Bacteriophages (phages) are viruses that infect bacterial cells. Bacteriophages can have a protein "tail" attached to the protein shell (or phage head), which is used to infect the host bacteria. Bacteria have a cell wall protecting their cell membrane therefore bacterial viruses cannot merge with the membrane as do animal viruses. After binding to the cell surface, most bacteriophages inject their nucleic acid into the bacterial cell.

T7 is a relatively small bacteriophage that normally infects E. coli and some Salmonella and Shigella strains. T7 possesses a phage head, a short tail, and tail fibers. Inside the phage head is a packaged 40 Kbp (bp: the number of base pairs is is often used as a measure of length of a DNA segment) linear genome and a complex of proteins (referred to as the internal core complex). Following the attachment to the host cell, these proteins are delivered through the tail and in turn assist in delivery of DNA. The most unusual feature that distinguishes this small phage from other phages is how the phage DNA enters the cell. Unlike the other phages, the viral genome is not injected, but rather the core complex delivers about 850 bp into the cell, stops, and the remaining DNA enters as a result of transcription of the genome by host (E. coli) RNA polymerase and T7 RNA polymerase. In other words, the entry of the T7 genome into the cell is coupled with the first step of protein manufacture in the host cell, which is transcription (catalyzed by an enzyme called RNA polymerase). The polymerase actually pulls the DNA into the cell during transcription. One of the first proteins produced by the cell at the beginning of infection (when only the first part of the viral DNA is already in the cell) is a viral T7 RNA polymerase which will take over the host's RNA polymerase and will translocate the rest of the genome into the cell, while transcribing it. We have developed an assay that allows measurements of the rates of T7 genome translocation from the phage head into the cell under various experimental conditions.
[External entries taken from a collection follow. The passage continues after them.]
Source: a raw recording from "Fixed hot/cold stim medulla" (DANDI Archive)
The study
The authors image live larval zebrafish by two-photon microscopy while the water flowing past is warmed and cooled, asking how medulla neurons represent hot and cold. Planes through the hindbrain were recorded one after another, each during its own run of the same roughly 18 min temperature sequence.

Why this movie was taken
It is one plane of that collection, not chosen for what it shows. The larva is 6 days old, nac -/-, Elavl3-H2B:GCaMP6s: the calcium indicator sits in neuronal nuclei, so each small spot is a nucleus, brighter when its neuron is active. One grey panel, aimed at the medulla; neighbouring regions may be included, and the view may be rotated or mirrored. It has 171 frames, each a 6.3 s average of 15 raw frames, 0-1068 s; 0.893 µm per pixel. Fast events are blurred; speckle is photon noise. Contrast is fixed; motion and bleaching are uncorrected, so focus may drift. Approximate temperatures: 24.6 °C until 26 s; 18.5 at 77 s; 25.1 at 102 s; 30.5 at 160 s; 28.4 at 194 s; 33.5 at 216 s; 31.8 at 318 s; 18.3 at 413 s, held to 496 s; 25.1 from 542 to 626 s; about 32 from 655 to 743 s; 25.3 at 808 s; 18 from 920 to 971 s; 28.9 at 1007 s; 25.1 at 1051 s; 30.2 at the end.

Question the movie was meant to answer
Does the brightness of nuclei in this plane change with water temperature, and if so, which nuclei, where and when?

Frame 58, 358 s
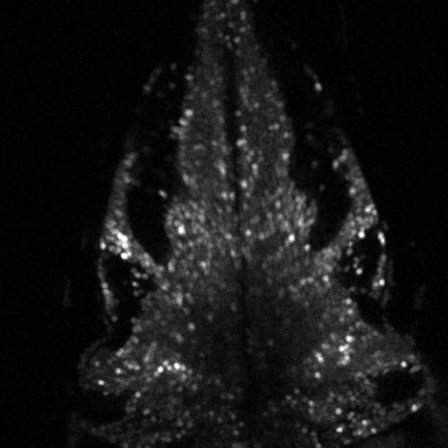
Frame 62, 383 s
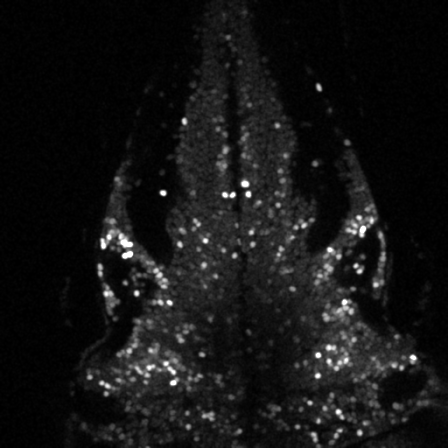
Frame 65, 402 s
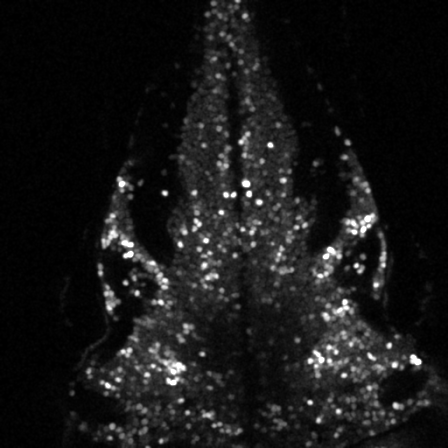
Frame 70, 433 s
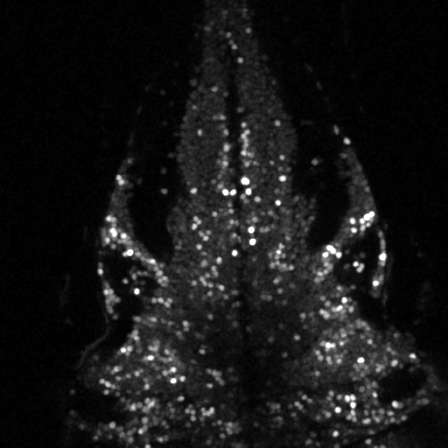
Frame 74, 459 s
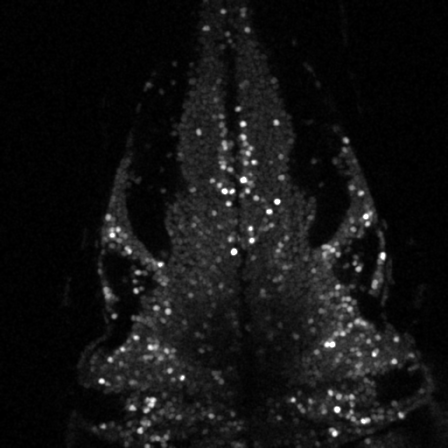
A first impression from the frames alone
Thermal hysteresis: the network is on while warm and cooling, off while cold and rewarming. Seen: these neurons brighten by about 339-358 s at 29-26 °C on the way down, yet are mostly silent by 515 s near 21 °C on the way up. The same asymmetry holds for 44 versus 88 s. They quieten when cooling pauses (823-854 s), recover when it resumes (880-898 s) and fade at constant 18 °C. Inference: they encode falling temperature or contrast with recent temperature. Slow indicator kinetics would prolong signals after cooling, not silence them, so kinetics alone cannot produce this.

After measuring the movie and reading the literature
Cold-responsive brain cells adapt to recent temperature
In one plane of a young zebrafish's hindbrain, 235 of 259 cold-responsive spots (mostly single nerve-cell nuclei) were brighter while the water cooled than at the same temperatures while it warmed, and most faded within about a minute when it simply stayed cold.

Two limits come first. Movement along the depth axis could not be measured independently, and image texture differs between cooling and warming (correlation 0.64). And one of the first reader's examples fails: at 44 versus 88 s only 41% of cells are brighter during cooling.

The main observation holds. I registered the movie, chose 259 cold-responsive spots from the first short cooling only, and tested later ramps. At 21-24 C, 235 of 259 were brighter on the way down than on the way up; 14 were clearly the reverse. The named lateral, just-rostral and rostrolateral groups all show it. The loop appears in 5 of 5 other movies, over three fish.

It arises largely because activity fades while the water stays cold. In the hold near 18 C, 167 of 226 responding cells lost over half their signal; 44 barely faded, so the network is not simply off in the cold. The mean decays over about 50 s, against 10 s on rewarming. Fading continues late in the hold with the image at a fixed position, and bright-spot counts in unregistered frames fall in three planes of this fish. Thermometer lag cannot produce fading at constant temperature; slow indicator kinetics would bend the loop the other way. In fish 71, whose water kept cooling slowly, there is little fading, which fits but does not prove the account.

The first reader offered two codes: falling temperature, or contrast with recent temperature. Pure falling temperature best predicts held-out data in only 3 of 207 cells. An adapting cold level is best in 110, a level-gated derivative in 57 and level alone in 37. So history-dependent, level-gated coding is favoured, the exact form is open, and the population is mixed. A late cooling from 29 to 25 C, soon after a cold hold, moved only 24 of 259 cells, whereas ramps from 32 C through the same temperatures moved 183 and 132; the other two planes of fish 88 agree. This rests on a few frames and a single stimulus order.

Seen: the loop, the fade and the recovery. Untested: whether adaptation lies in skin afferents, hindbrain circuits or habituating arousal. The nearest paper opened, on fly larval cold neurons (PMC9358291), already reports rate, level and direction signals, with faster inactivation. What remains is a vertebrate hindbrain case of a known kind; the dataset's own paper was not found.

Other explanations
(a) Pure falling-temperature code: best for 3 of 207 cells in plane 6 and 6 of 565 over all movies; fails the late ramp. About 0.03. A level-gated, leaky derivative wins 154 of 565 and is not excluded (~0.25; overlaps the best explanation). (b) Pure level with slow indicator: wrong loop direction; yet best for 98 of 565 cells, so a minority may be level-coding. About 0.03 for the population. (c) Thermometer lagging the fish: could add to the loop; allowing it improved the level model's fit but cannot produce fading at steady 18 C. About 0.04. (d) Axial drift: in-plane motion follows temperature, and texture differs between cooling and warming (0.64). Against: identity-free bright-spot counts fall in the hold in 3 of 3 planes of fish 88 (289 to 124, 217 to 118, 197 to 83); fading continues at fixed in-plane position, though hold-mid to hold-end texture is 0.88, not 1. It may distort single cells; ~0.05 as the cause. (e) Bleaching or clipping: second peak equals the first in plane 6 (5.79 vs 5.82); clipping is at most about 0.5% of pixels. About 0.01. (f) Habituating arousal or slow cold depression of excitability: not excluded; ~0.15.

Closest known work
Nearest opened: PMC9358291 (passages), Drosophila larval class III cold neurons: rate by a peak, cold by steady firing, direction by augmentation or suppression. Same: cold level, adaptation, directional asymmetry. Differs: insect primary afferents, noxious cold, inactivation about 3-20 s, and no distinct peak at -0.1 C/s; here central vertebrate neurons with a 40-60 s fade at about that slow rate. PMC7443704 (passages): slow- and fast-adapting cool projection neurons in the adult fly. PMC13171105 (passages): mouse cold-selective lamina I cells, with a remark that Trpm8 afferents likely adapt. PMC10957214 (passages): mouse brain states under changing versus steady temperature, not cells. Left as new: the measurement in zebrafish hindbrain and the loss of response to a late 29-25 C cooling; mouse spinal and zebrafish heat work could not be opened.

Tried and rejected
First registration timed out; rewritten. Pure level, pure derivative, lag, bleaching, clipping and silent-spot brightness were tested and do not explain the loop. Evidence against my reading kept: 14 of 259 reversed cells; 44 of 226 non-fading cells; raw 44 vs 88 s reversal in most cells (the 6-12 s indicator correction restores the loop but assumes its constant); little fade in fish 71; level or level x derivative best for 94 of 207 plane-6 cells; fish 94 near 26 C shows little cold response at all; texture control inconclusive. Averaging: 6.3 s bins and smoothing blur fast events and can shift matched temperatures by under 1 C, far short of the several-degree loop, and cannot make a fade lasting 80 s. Single planes, without projection, leave axial drift open. The cut of the last 11 raw frames is irrelevant.

Biography -- I graduated the University of Bucharest (Romania) with a BSc degree in Physics (major Biophysics). I became interested in biological research while working as guest researcher in the Department of Anatomy, School of Medicine at Hokkaido University, Japan. I came to US in 1999. I lived in New Jersey for the first three years. I volunteered for one year and a half in a C. elegans laboratory in the Department of Molecular Biology and Biochemistry at Rutgers University. In 2001 I entered the MSc program and continued to work in the same lab as research assistant. I have studied the cell death (apoptosis and necrosis) in C. elegans, especially the engulfment of dead cells and the corpse persistence at different stages, using the RNAi feeding technique. In 2002 I moved to Austin, Texas, where I was enrolled in MSc program at University of Texas at Austin for three years. In one of the microbiology laboratories at UT, I have worked on the rate of translocation of bacteriophage T7 DNA across the membranes of E. coli. I moved to Los Alamos last summer.